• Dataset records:
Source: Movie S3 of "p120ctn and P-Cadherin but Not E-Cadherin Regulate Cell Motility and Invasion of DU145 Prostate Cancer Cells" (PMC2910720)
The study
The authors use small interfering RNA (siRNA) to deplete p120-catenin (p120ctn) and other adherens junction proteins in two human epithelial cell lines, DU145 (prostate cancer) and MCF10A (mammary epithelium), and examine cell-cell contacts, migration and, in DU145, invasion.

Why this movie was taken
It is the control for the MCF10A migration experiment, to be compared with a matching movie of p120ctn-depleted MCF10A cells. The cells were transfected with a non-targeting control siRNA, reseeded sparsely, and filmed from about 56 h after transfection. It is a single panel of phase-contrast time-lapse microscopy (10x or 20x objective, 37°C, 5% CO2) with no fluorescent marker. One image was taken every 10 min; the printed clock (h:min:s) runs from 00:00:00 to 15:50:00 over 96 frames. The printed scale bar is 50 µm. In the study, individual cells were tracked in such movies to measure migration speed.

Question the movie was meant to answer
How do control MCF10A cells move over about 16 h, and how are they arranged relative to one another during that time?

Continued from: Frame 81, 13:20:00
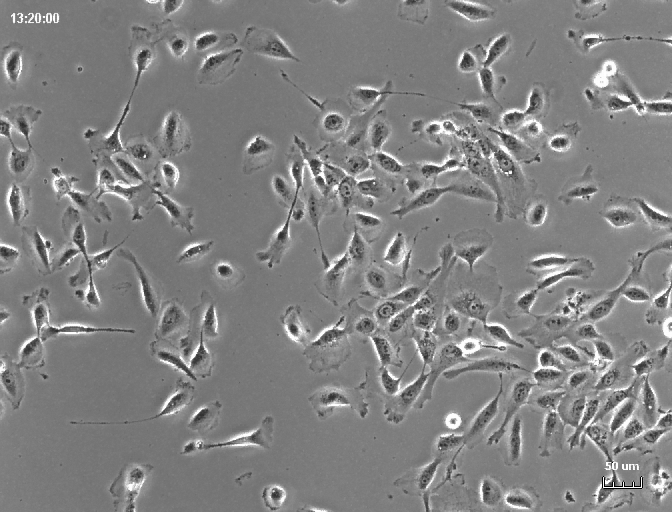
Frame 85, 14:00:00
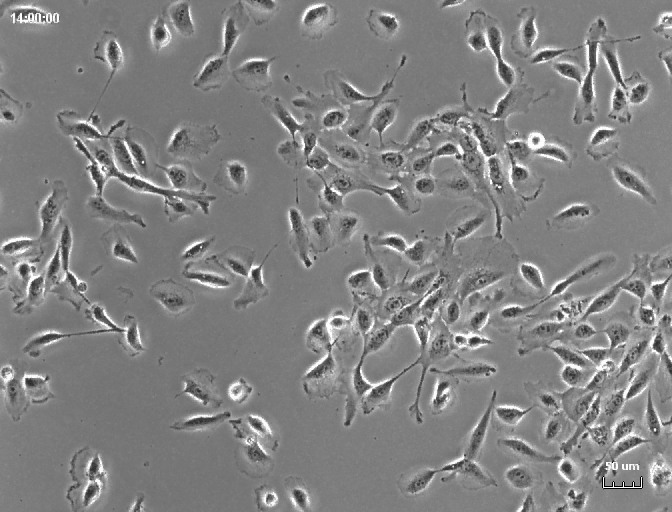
The MCF10A patch now hollows out instead of sealing. Around its hole, the bordering cells shrink to narrow bodies and drawn-out processes; the thread across the opening is gone by 13:50, yet the rim stays continuous at 14:00. Its smooth, concave edges fit actomyosin tension transmitted through contacts that hold here, though outward crawling by rim cells could also widen it.

The left-hand bridge of followers fails: they hang below the upper group, their leading processes shorten, and a gap reopens, so the link I described at 13:20 was brief. On the right, cells from both groups stretch to near contact. Another cell departs the upper group, meets a solitary neighbour and sheds its tether by 14:00, exchanging partners.

A cell at the patch's upper edge rounds by 13:30, divides by 13:50 and flattens against the patch; another inside divides by 13:40. The unresolved round cell below was probably mitotic too: it becomes two-lobed by 13:30, and two closely apposed bodies are spreading there by 14:00. On the far left, cells align into a continuous file.

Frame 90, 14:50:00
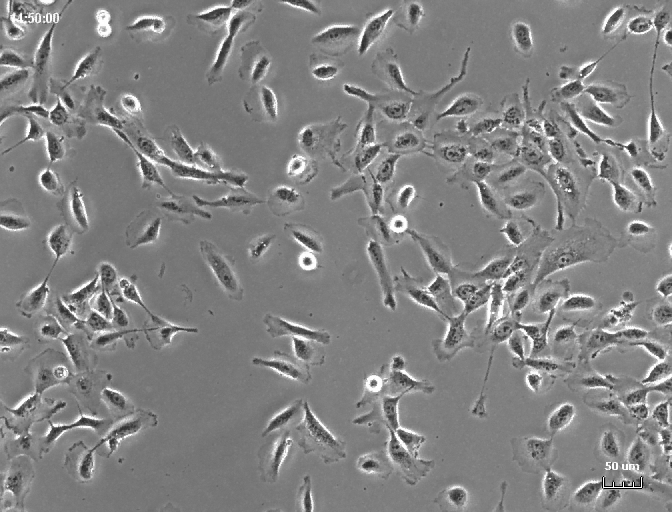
The rim of the MCF10A patch's hole breaks, turning the hole into an open bay. By 14:10 the lower rim cells hang from two taut processes; the right-hand one lets go by 14:20 and the left by 14:40. The rim I read as holding under tension at 14:00 therefore failed within minutes. Yet the freed cells stay in contact with one another, and a fan-shaped cell that also drops its thread to the patch joins them, so some partners leave together. At the former right rim, another cell body withdraws upward while its branched foot stays put, probably on substrate adhesions. The view shifts after 14:40, which is not migration.

Above, a stretched patch cell abuts a newly round cell below the upper group, nearly restoring that route.

Two round cells divide, by 14:10 beside the upper group and by 14:20 at the top; the latter's daughters remain spherical at 14:50, unusually slow to respread here. A cell that left the patch's left edge rounds by 14:30 and is unresolved.

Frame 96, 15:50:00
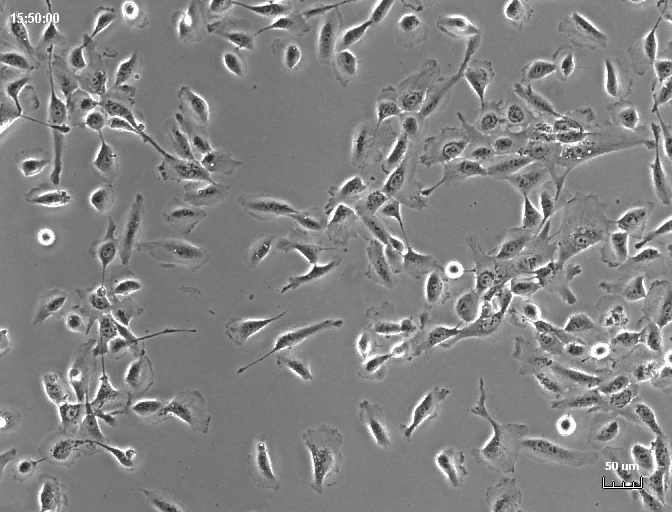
The MCF10A cells end the movie still exchanging partners. The contact nearly restored at 14:50 fails by 15:00, as the patch cell shortens and later rounds with threads to its neighbours. The round cell opposite divides by 15:00; its daughters flatten and elongate, and by 15:50 one sends a fan back toward the patch. On the right, elongated cells re-form a nearly continuous route around the open space.

The left file almost reaches the upper group by 15:20 but separates by 15:30, leaving a pair joined to the group. The cells freed from the patch mostly scatter by 15:30–15:50, so their shared departure was brief. A round cell among them divides by 15:20, and its progeny's cluster reaches the patch. Others divide by 15:10–15:30.

Over 16 h, these control cells therefore migrate singly and in loose groups, with contacts lasting minutes to hours, presumably balancing cadherin adhesion against traction. Testing p120ctn's contribution requires the depleted movie and tracked speeds.

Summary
MCF10A cells crawl by pushing out a lamella and pulling in the rear, while contacts link them to neighbours. Cadherin adhesion, with p120ctn presumably intact, probably resists that traction, but phase contrast shows neither molecules nor force. The cells began as singles, pairs, loose islands and files (0:00). Groups merged by 1:30, yet a bridge failed at about 2:00–2:10 and the giant cell crawled out after 3:00. Long tethers broke repeatedly, often with recoil, while new routes formed (by 4:30, 8:10 and 9:30). The central group and right-hand network fused into a patch by 10:20. Its links to the upper group then formed and failed repeatedly (11:20–15:00), and a hole within it opened into a bay by 14:40. Mitosis continued throughout: cells rounded, divided, usually respread within tens of minutes, and either migrated away or rejoined groups. Cells covered about 26% of the field in the first hour and about 45% in the last, still as a mixture of singles and loose groups; division contributed, though cells also crossed the field edges.

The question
Control MCF10A cells move actively, both alone and in loose, changing groups. Isolated motile cells that could be followed for at least an hour (34 tracks, corrected for the view jumps) moved at a median of about 70 µm/h between 10-min frames, part of which is shape change, and ended each hour a median of about 54 µm from where they began. Speeds inside groups were not measured. Followers and partners sometimes move together, but rarely for long. Cells stay near or touching neighbours in files, islands and networks (0:00, 8:40, 12:20, 15:50), with individual contacts lasting minutes to hours. In the matching p120ctn-depleted movie, isolated cells moved about as fast (median about 59 µm displacement per hour), but less of the cell area lay in multicellular clumps at equal coverage (about 70–75% against 82% here when cells covered 24–32% of the field). With one movie each and different starting densities, that difference is only suggestive. Phase contrast cannot show junction maturity.

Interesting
1. Neighbours often round and divide close together (5:00–5:30, 6:10–6:40, 12:30–12:50). In a hand list of 71 divisions, 16 pairs fell within 80 µm and 30 min of each other, about twice the number expected when the times are shuffled, and the excess was gone at longer intervals. They may be sisters that share cell-cycle timing, or respond to a local cue. The list is incomplete, so confidence is moderate. Backward lineage tracking and a FUCCI cell-cycle reporter would separate the two.

2. Some long tails resist without a neighbour: one tail about 150 µm long snapped by 12:00, leaving its terminal bulb in place. Substrate adhesion therefore probably holds some tethers, and only some breaks report cadherin failure. I am fairly confident for this tail, less so elsewhere. Imaging paxillin and E-cadherin, and partly blocking integrins, would separate the two.

3. A smooth-edged hole opened in the patch (11:40), widened (14:00) and lost its rim (14:20–14:40). This fits contractile tension exceeding contact strength, but outward crawling could also explain it. Confidence is moderate. Laser-cutting the rim, traction microscopy and acute myosin inhibition would distinguish them.

• PROBLEM: For each line of the entries that holds the word "study", pull that line out.

• ANSWER SECTION:
The study
It is the control for the MCF10A migration experiment, to be compared with a matching movie of p120ctn-depleted MCF10A cells. The cells were transfected with a non-targeting control siRNA, reseeded sparsely, and filmed from about 56 h after transfection. It is a single panel of phase-contrast time-lapse microscopy (10x or 20x objective, 37°C, 5% CO2) with no fluorescent marker. One image was taken every 10 min; the printed clock (h:min:s) runs from 00:00:00 to 15:50:00 over 96 frames. The printed scale bar is 50 µm. In the study, individual cells were tracked in such movies to measure migration speed.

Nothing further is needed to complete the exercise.